I'm not going to defend any of these comprehensive positions here. Instead, I simply want to make an observation about how I end up skeptical of pure utilitarianism from the opposite direction than Professor Buchanan does. As he rightly notes, utilitarianism is frequently used by right-leaning economists as the ground for resisting redistributive policies: If we aggregate all utility, then we needn't worry about distributional questions, and the redistribution process itself will have transaction costs that lower total welfare, so redistribution is wrong, they say.

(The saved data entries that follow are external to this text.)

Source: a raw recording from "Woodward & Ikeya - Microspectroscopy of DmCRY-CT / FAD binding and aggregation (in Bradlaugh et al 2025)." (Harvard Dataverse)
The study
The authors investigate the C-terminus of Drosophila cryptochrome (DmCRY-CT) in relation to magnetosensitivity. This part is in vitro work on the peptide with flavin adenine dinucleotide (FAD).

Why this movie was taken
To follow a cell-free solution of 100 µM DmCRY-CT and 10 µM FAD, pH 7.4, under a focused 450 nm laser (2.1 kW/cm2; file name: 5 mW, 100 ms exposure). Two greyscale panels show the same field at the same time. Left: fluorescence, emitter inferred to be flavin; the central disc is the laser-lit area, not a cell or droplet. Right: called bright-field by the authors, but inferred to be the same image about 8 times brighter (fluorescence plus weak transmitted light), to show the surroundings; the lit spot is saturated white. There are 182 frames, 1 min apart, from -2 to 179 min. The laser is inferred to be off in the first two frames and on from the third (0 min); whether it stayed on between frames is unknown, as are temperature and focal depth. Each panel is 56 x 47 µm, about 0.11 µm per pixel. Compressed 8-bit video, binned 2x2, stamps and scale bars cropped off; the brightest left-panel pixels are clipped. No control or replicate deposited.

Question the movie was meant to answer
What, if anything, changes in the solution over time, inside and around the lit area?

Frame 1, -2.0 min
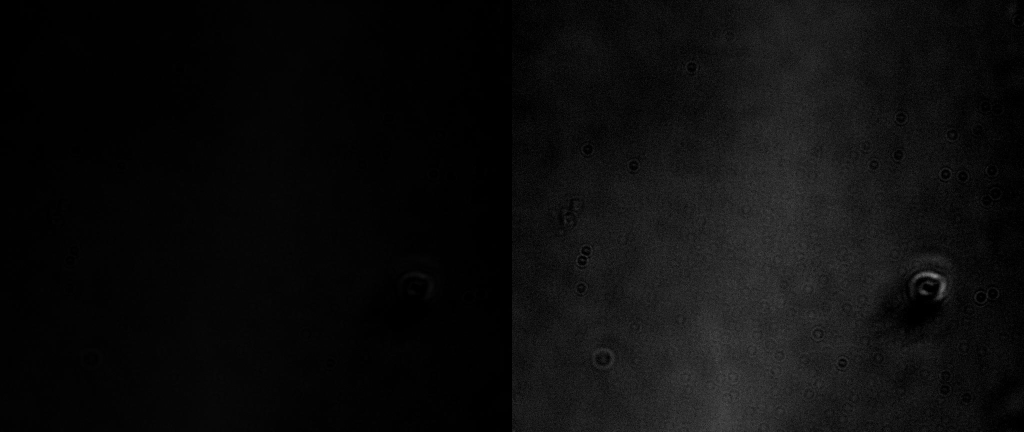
This is a cell-free solution in which the C-terminal peptide of fly cryptochrome outnumbers FAD ten to one. In full-length cryptochrome, FAD sits in a pocket of the photolyase-like domain, where blue light drives electron transfer along a tryptophan chain to the flavin and loosens the C-terminal tail. The peptide lacks that pocket, yet in earlier fly work the C-terminus alone supported magnetic responses, so how it would engage a flavin is an open question. Free FAD also absorbs at 450 nm. It fluoresces weakly because its adenine stacks on and quenches the isoalloxazine ring, and its triplet state can take electrons from adenine or from oxidisable residues, forming radicals and, with oxygen, reactive species. The experiment asks whether intense local excitation merely bleaches flavin or also changes the peptide, for example by crosslinking, aggregation or condensation.

For now the flavin is unexcited: the fluorescence panel is nearly black, and its faint structure matches the transmitted-light pattern. The solution where the laser will probably land shows no distinct droplets or network, only faint out-of-focus rings. Micrometre-scale ringed particles and one larger shadowed body already exist before illumination. They could be peptide aggregates, dust or marks on the glass, so they cannot later be counted as light-induced.

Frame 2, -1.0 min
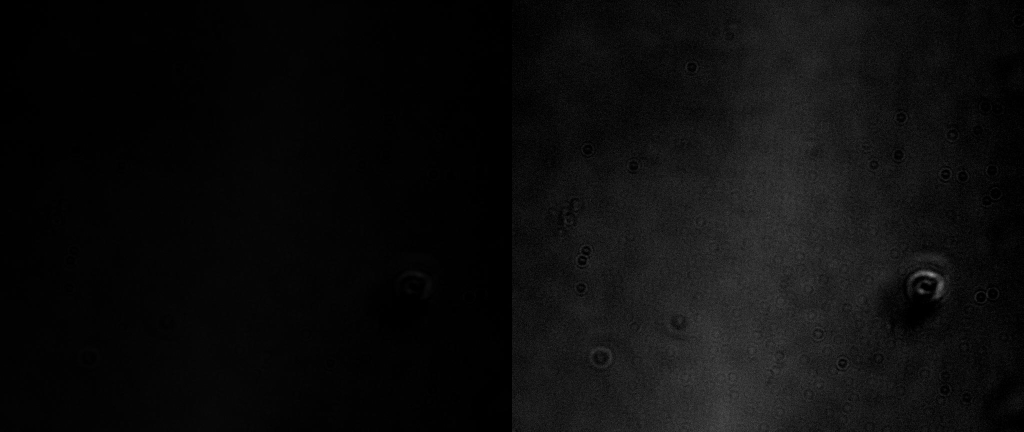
The solution is still in the dark, and its flavin remains unexcited: the fluorescence panel stays nearly black, with no sign of a reaction. The suspended material is not static, however. A blurred ringed particle has appeared in the lower part of the field, left of the centre. A free micrometre-sized particle in water can wander several micrometres in a minute, so the newcomer probably drifted in rather than formed here.

The large shadowed body and the large ringed particle on the opposite side shift together by about 0.3 µm, whereas the sharp dark-centred particles and most of the faint rings keep their places exactly. This suggests two populations: objects carried by the sample, which moves slightly as a whole, and marks that probably lie on the optics rather than in the solution.

This refines the earlier reading: the shadowed body and the large ring report how the sample moves, while the sharp marks cannot. Particles can also appear without the laser, so a single new one after illumination would not show light-driven assembly.

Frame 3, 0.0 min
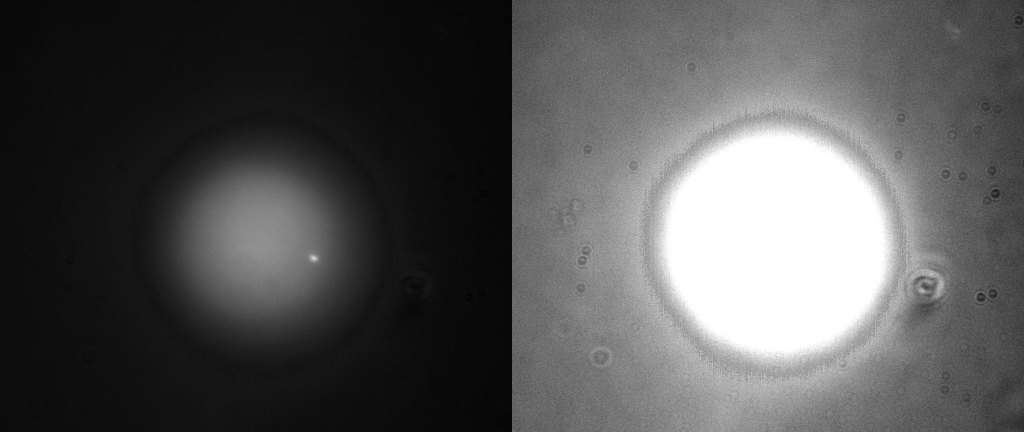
The laser is now on, and flavin in the lit solution fluoresces, turning the nearly black field into a broad glow that fades smoothly outward, probably following the beam profile. At this intensity, each free FAD would be excited roughly 10⁵ times per second. Radical chemistry could therefore start within the exposure, although this single frame cannot show it. Free FAD should also diffuse across the spot in well under a second, bringing in fresh flavin.

One sharp spot, about 1 µm or smaller, outshines the disc below and to one side of its centre. No distinct particle was there a minute earlier. It may be a flavin-rich peptide aggregate formed by the light, but a drifting particle that binds flavin or scatters light fits equally well.

The sharp particles and shadowed body outside hold their places. The saturated transmitted-light panel hides the lit interior, and the dark rim is probably optical or a compression effect, not evidence of depleted flavin.

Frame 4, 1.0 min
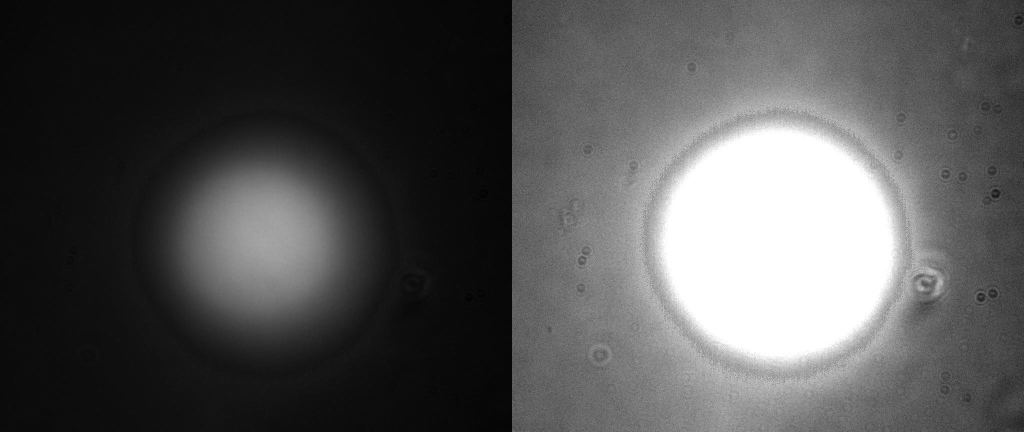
The lit flavin has not visibly bleached after a minute; its glow is modestly brighter, by about 14% at the centre, with much the same smooth profile. Fresh FAD diffusing in could offset local loss, but resupply alone should not push the signal above its starting level. Some FAD may have become more fluorescent, through unstacking of its adenine on contact with peptide or conversion to brighter products such as FMN-like flavins. A small change in laser power, or an incomplete first exposure, would explain a one-frame rise equally well.

The sharp bright spot has gone, and no other has replaced it. It therefore did not seed a stable, growing aggregate where it appeared. It most likely drifted away or out of focus, although bleaching or dissolving is possible, and this weakens the case for light-driven assembly at the first exposure.

Outside, the shadowed body and the large ringed particle shift together by about 0.25 µm, as they would if the whole sample moved, and no material gathers around the beam. The sharp marks stay put, but they did so in the dark too and cannot report flow in the liquid.

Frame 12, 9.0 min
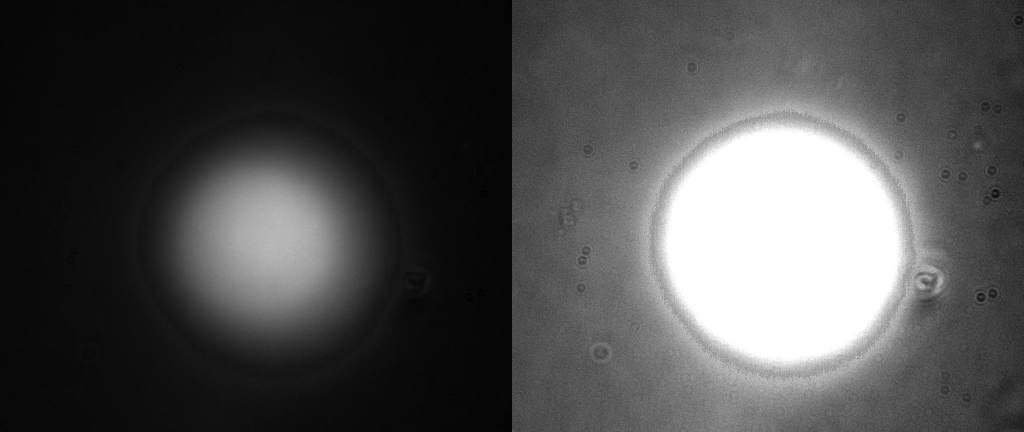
The lit solution is still gaining fluorescence rather than bleaching. The flavin glow climbs about 11% at its centre through these eight minutes, mostly in the first four, and keeps a smooth profile. An incomplete first exposure cannot account for this continued rise, but slow laser drift still could. The surroundings dim by about a sixth meanwhile, which argues against a shared gain change. If the exposure is unchanged, lamp fading cannot explain the loss, because the light seen there before the laser came on was smaller than the drop. Laser-excited stray light or out-of-focus flavin emission has therefore probably fallen.

If the rise is chemical, fluorescent material must build up faster than it bleaches or diffuses away. Small photoproducts should leave the spot within seconds, so a minutes-long rise would fit better with flavin or its products held on peptide, crosslinked peptide or the glass, or with products spreading through the wider solution. None of these is resolved here.

No lasting aggregate is visible. A faint speck near the disc's edge at 5 min is gone a minute later, and outside, drifting particles come and go while the shadowed body and the large ring wander slightly together. The glow has shifted about 0.5 µm toward the shadowed body, probably through beam drift.

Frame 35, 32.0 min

But I tend to think that utilitarianism, used honestly, has the opposite problem. Given the diminishing marginal utility of wealth, in a wide range of circumstances one can do more good with one's money by giving nearly all of it away than by spending it on oneself and one's family, even once one takes account of transaction costs. So if the greatest good for the greatest number really is a moral principle, then one is obligated to give away nearly all of one's money--for otherwise one is effectively choosing creature comforts over blinding people and inflicting starvation on them. In other words, the real problem with utilitarianism is that it is too demanding, not that it is insufficiently demanding.